── EXERCISE INPUT ──

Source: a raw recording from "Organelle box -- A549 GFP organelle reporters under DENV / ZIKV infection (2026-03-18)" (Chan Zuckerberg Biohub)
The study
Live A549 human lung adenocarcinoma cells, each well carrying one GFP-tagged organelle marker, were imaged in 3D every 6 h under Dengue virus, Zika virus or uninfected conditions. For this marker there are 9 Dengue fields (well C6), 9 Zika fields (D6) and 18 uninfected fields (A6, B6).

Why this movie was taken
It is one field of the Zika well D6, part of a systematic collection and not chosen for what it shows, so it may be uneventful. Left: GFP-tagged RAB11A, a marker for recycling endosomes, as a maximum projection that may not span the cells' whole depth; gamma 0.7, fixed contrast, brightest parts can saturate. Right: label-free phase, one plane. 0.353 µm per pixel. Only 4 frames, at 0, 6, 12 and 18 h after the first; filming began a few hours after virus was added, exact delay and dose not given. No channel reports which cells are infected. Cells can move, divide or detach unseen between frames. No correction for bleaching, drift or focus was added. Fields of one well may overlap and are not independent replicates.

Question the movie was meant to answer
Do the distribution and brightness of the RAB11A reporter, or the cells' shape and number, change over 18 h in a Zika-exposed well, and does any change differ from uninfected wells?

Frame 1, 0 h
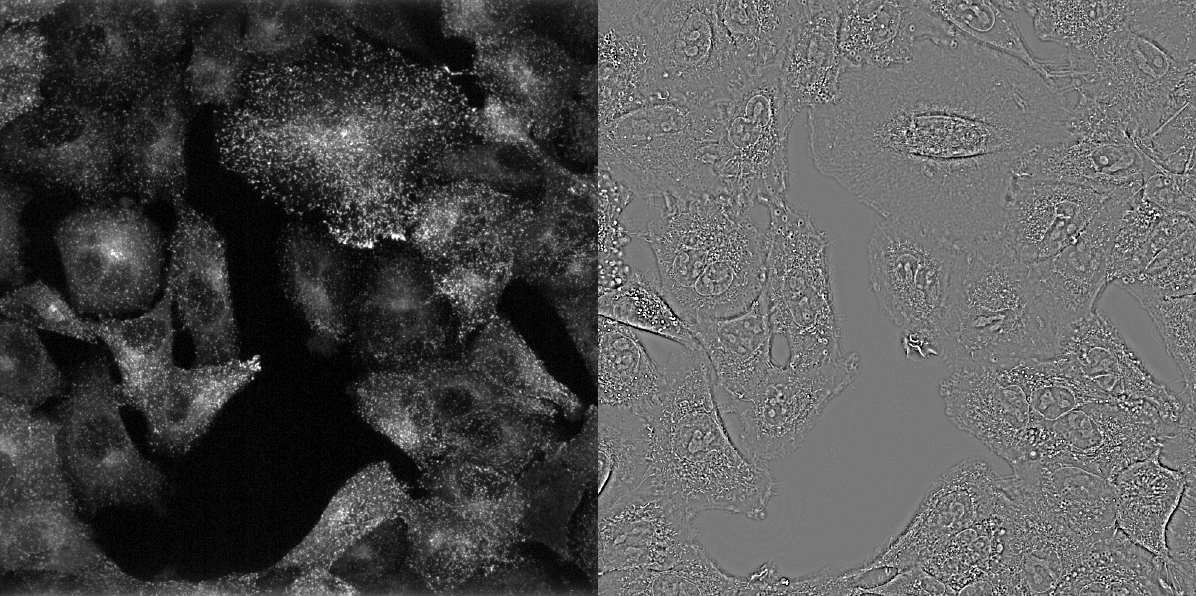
These A549 cells, a lung epithelial line, are running their recycling pathway. RAB11A is a small GTPase that, when GTP-bound, sits on recycling endosomes and recruits motor adaptors and tethers, so that internalised receptors and adhesion proteins return to the plasma membrane. These endosomes typically gather near the centrosome and travel outward along microtubules and actin. Zika remodels the ER to replicate and leaves through the secretory route. In other work its envelope protein overlapped RAB11-positive structures within minutes of entry (PMC6500006), and release of the more distant relative hepatitis C virus depends on RAB11A (PMC10747773), so the experiment asks whether this compartment shifts during exposure.

At this first time point the pathway looks organised. RAB11A marks hundreds of separate puncta per cell, spares the nuclei, and in several cells concentrates beside the nucleus, most clearly in a compact focus probably near the centrosome. It also clusters at two edges: the pointed tip of a cell reaching into the gap, and a margin of one very large, spread cell where it abuts or overlaps two dim neighbours. The large cell's truly free edge carries only sparse puncta, so peripheral clustering does not simply follow open space. The clusters may be sites of local membrane delivery, although folded or overlapping edges could add brightness. Reporter level varies widely between neighbours, which may reflect expression or cell thickness.

Phase shows mostly flat, attached cells with distinct nuclei and granular cytoplasm around an open gap. There is no widespread rounding or detachment, but infection status is unknown, so this serves as the field's early reference rather than an uninfected baseline.

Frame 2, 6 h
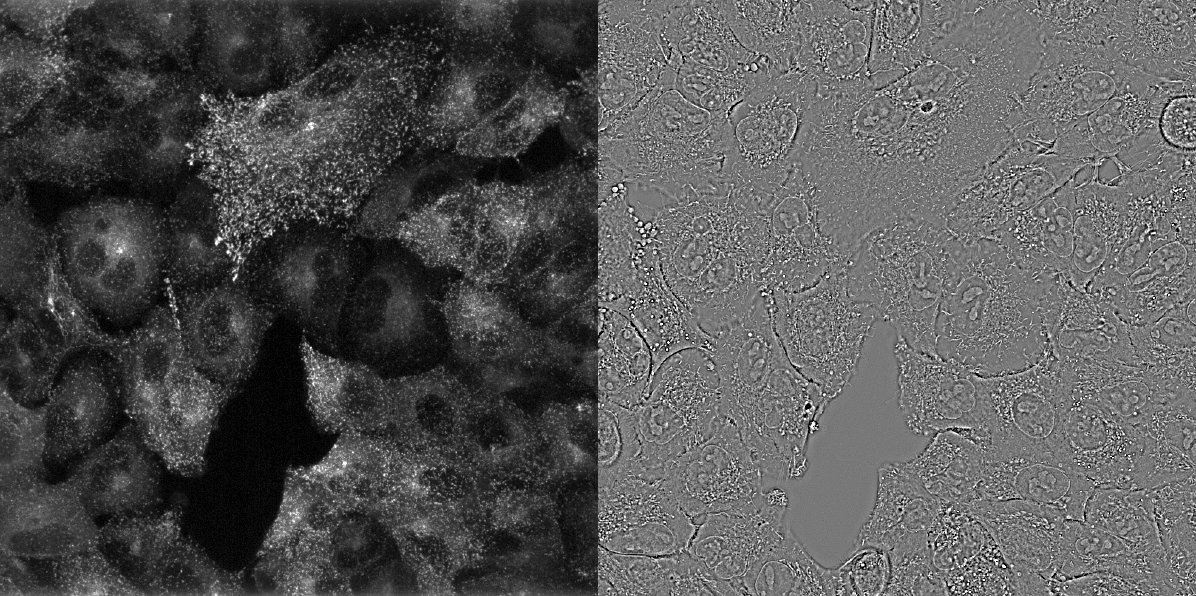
The epithelial sheet is closing its gap: cells on both sides have advanced or spread, leaving a cleft of about 1,800 µm² where there was an opening of about 6,000 µm². A549 cells normally crawl into free space, and division may have added cells, but 6 h sampling cannot separate these contributions.

RAB11A endosomes appear to be repositioned as cell edges change. The very large cell is now more angular, with dense, coarse puncta and short clusters along the side and tip facing the former gap. Neighbours already fill that space, and the clusters lie more than 20 µm from the remaining opening, so they accompany an edge being reshaped against other cells rather than a free front. The smaller cell has lost its bright pointed tip and now has a blunt front, so that accumulation was transient; a thin row of puncta beside a neighbour may mark a retracting process or a contact edge. This fits recycling toward remodelling membrane, although thin, overlapping edges could also concentrate signal.

The compact juxtanuclear focus persists in the rounded-outline cell, in which phase now resolves two large nuclei and a small third nucleus-like body. Most cells remain spread. A few are rounded in phase, possibly mitotic or detaching. Nothing here points specifically to Zika.

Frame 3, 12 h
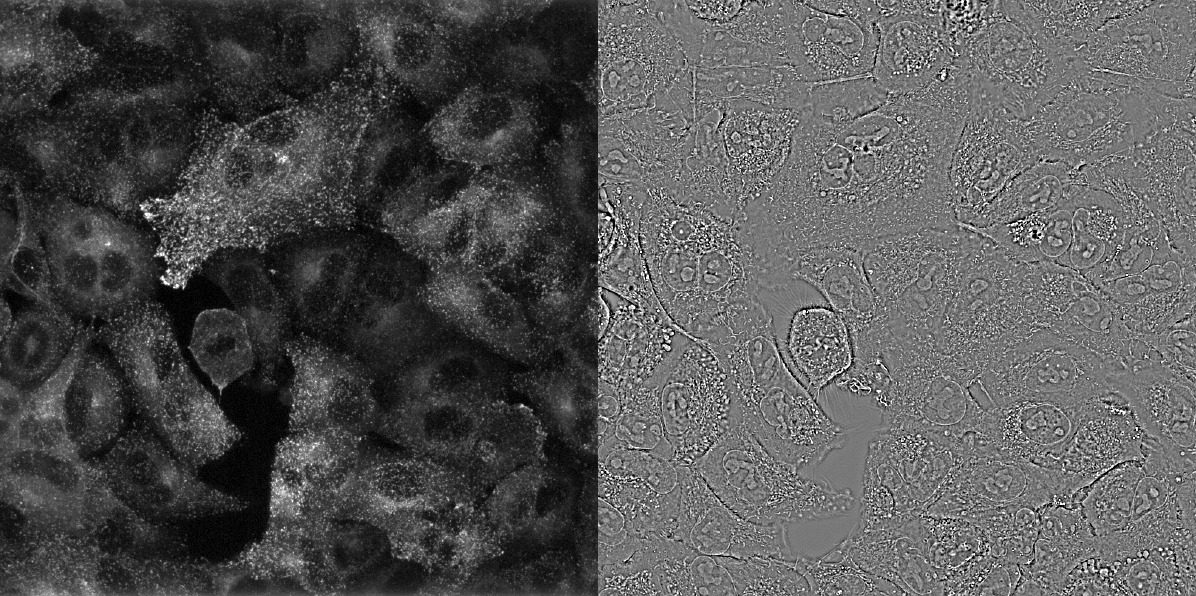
The epithelial cells keep reorganising around the gap. Cells bordering the lower cleft have lengthened and sent fronts across it, narrowing it, while a new space has opened nearby, where a cell has drawn in and separated from its neighbours. That compact cell, probably the one bordering the cleft at 6 h, has thick phase edges, a pointed tail and fine fibres radiating from it, resembling retraction fibres. Its RAB11A is mostly diffuse with a rim, with few distinct puncta, around an irregular dark centre. Mitotic rounding, with condensed chromosomes excluding the reporter, could explain this, as could stress-related detachment; its greater height would also blur endosomes in projection. An uninfected field of this dataset contains a similarly compact, tailed, largely diffuse cell, so this appearance does not require virus.

The very large cell has shifted its front by about 15 µm and narrowed from roughly 44 to 33 µm across its bright body. Dense RAB11A clusters remain at its front corners: one borders the new space, but the other abuts the cell with the juxtanuclear focus. Recycling endosomes therefore accompany the leading side of this cell whether or not the edge is free. The thin row of puncta beside a neighbour has disappeared, so it was transient. The juxtanuclear focus persists in its multinucleate-looking cell.

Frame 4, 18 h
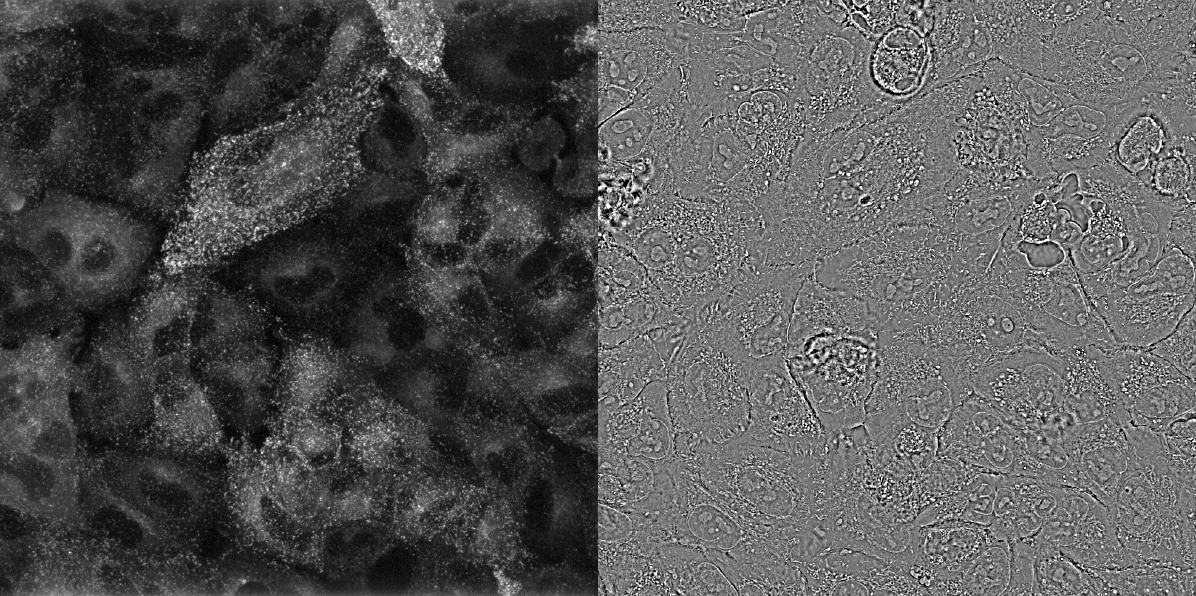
The epithelial sheet has nearly sealed: cells from both sides now meet across the former cleft, leaving only a small dark notch. The very large cell has narrowed a little further, and its RAB11A corner clusters have merged into a denser tip that is less distinct from the punctate cytoplasm but still bright. Its front had already touched neighbours while carrying clusters, so their weakening cannot be credited to contact or to loss of a free edge; the cell's slimmer shape and less edge folding could contribute.

In the cell with two large nuclei, the compact juxtanuclear focus is gone, its peak reporter signal having roughly halved while the rest of its cytoplasm stays about as bright. Its recycling hub has probably dispersed or moved out of the projected depth.

The compact cell is no longer recognisable. A broader, dim cell with separate puncta occupies its place, while phase still shows a thick, granular body there. It may have respread after mitosis, or neighbours may have covered a dying cell.

Elsewhere, several rounded cells have appeared in phase. Two lie side by side with a short RAB11A-bright bridge between them, possibly daughters finishing division. An existing granular cluster now contains large, smooth swellings around its nuclei, either vacuoles or blebs, although punctate RAB11A persists around them. Similar swellings are present at 18 h in two other fields of this Zika well and were not seen in three uninfected fields at that time. Zika can induce ER-derived vacuoles and death in other cells (PMC6971992), so a viral effect is plausible, but no marker shows that these cells are infected. The bright cell at the upper border probably moved in. Most cells remain spread with punctate RAB11A, so there is no uniform collapse of the compartment.

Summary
RAB11A-positive recycling endosomes return internalised receptors and adhesion proteins to the plasma membrane, travelling between a pericentrosomal hub and the cell edge. At 0 h, these A549 cells bordered a broad gap; RAB11A marked many cytoplasmic puncta, juxtanuclear foci in some cells, and dense clusters at a few edges. By 6 h the cells had reduced the gap to about a third through migration, spreading or division. One cell lost its bright tip, while the very large cell carried coarse clusters on the side facing the former gap. At 12 h those clusters sat at its shifted front, and a compact cell with mostly diffuse reporter stood in a new space. By 18 h the sheet had nearly sealed, the large cell had narrowed with less distinct edge clusters, and one cell had lost its juxtanuclear focus. Several cells were rounded and one group held large smooth swellings, but most stayed spread with punctate RAB11A. Gap closure also occurs in uninfected fields; the late swellings are the best candidate for a viral effect.

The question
RAB11A distribution changes in individual cells: edge clusters shift and become less distinct (0–18 h), the compact cell becomes mostly diffuse (12 h), and a prominent juxtanuclear focus is lost between 12 and 18 h. Mean reporter signal over cell-covered area hardly changes (about 1% lower at 18 h); it fell 8–16% in three uninfected fields and 6–24% in two other Zika fields, and punctum density fell modestly in all six. Neither separates the conditions. Cells cover more area in every field compared, so closure is not Zika-specific; cell number was not counted. Strongly contrasted, thick or rounded material in phase covers about 2–6% of the three Zika fields at 18 h and under 1% of the three uninfected fields, and smooth swellings were seen only in the Zika fields. This suggests a late difference in cell shape, but the Zika fields come from one well, start more crowded and carry no infection marker, so it is not proof.

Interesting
1. Groups of cells develop large smooth swellings beside nuclei and granular cytoplasm by 18 h in three fields of the Zika well, and none were seen in three uninfected fields. Zika induces ER-derived vacuoles and paraptosis-like death in other cells (PMC6971992); blebbing or injury in crowded cells could look similar. Confidence that the fields differ is moderate; that virus causes it, low. Viral antigen staining with ER and membrane markers would tell.

2. The large cell concentrates RAB11A along the side toward which its front shifts, even where that side touches neighbours, while its free edge at 0 h carried few puncta. Recycling may supply integrins or membrane to a remodelling front; in A549 cells, depleting the RAB11 effector RCP slows migration (PMC5739595). The association is moderately sure within this cell; causation is not. Minute-scale imaging with a membrane marker would separate delivery from edge folding or overlap.

3. One cell with two large nuclei and a small third nucleus-like body keeps a compact RAB11A focus until 12 h and loses it by 18 h. A large binucleate cell in an uninfected field keeps its focus throughout, so multinucleation is not Zika-specific. Whether focus loss reflects virus, centrosome changes or focal depth is unknown; confidence is low. Centrosome, DNA and viral markers with full-depth stacks would distinguish these.

───

-- WHAT IS BEING ASKED --
Pull out every line in the data above that has the word "movie".

-- EXERCISE RESULT --
Why this movie was taken
Question the movie was meant to answer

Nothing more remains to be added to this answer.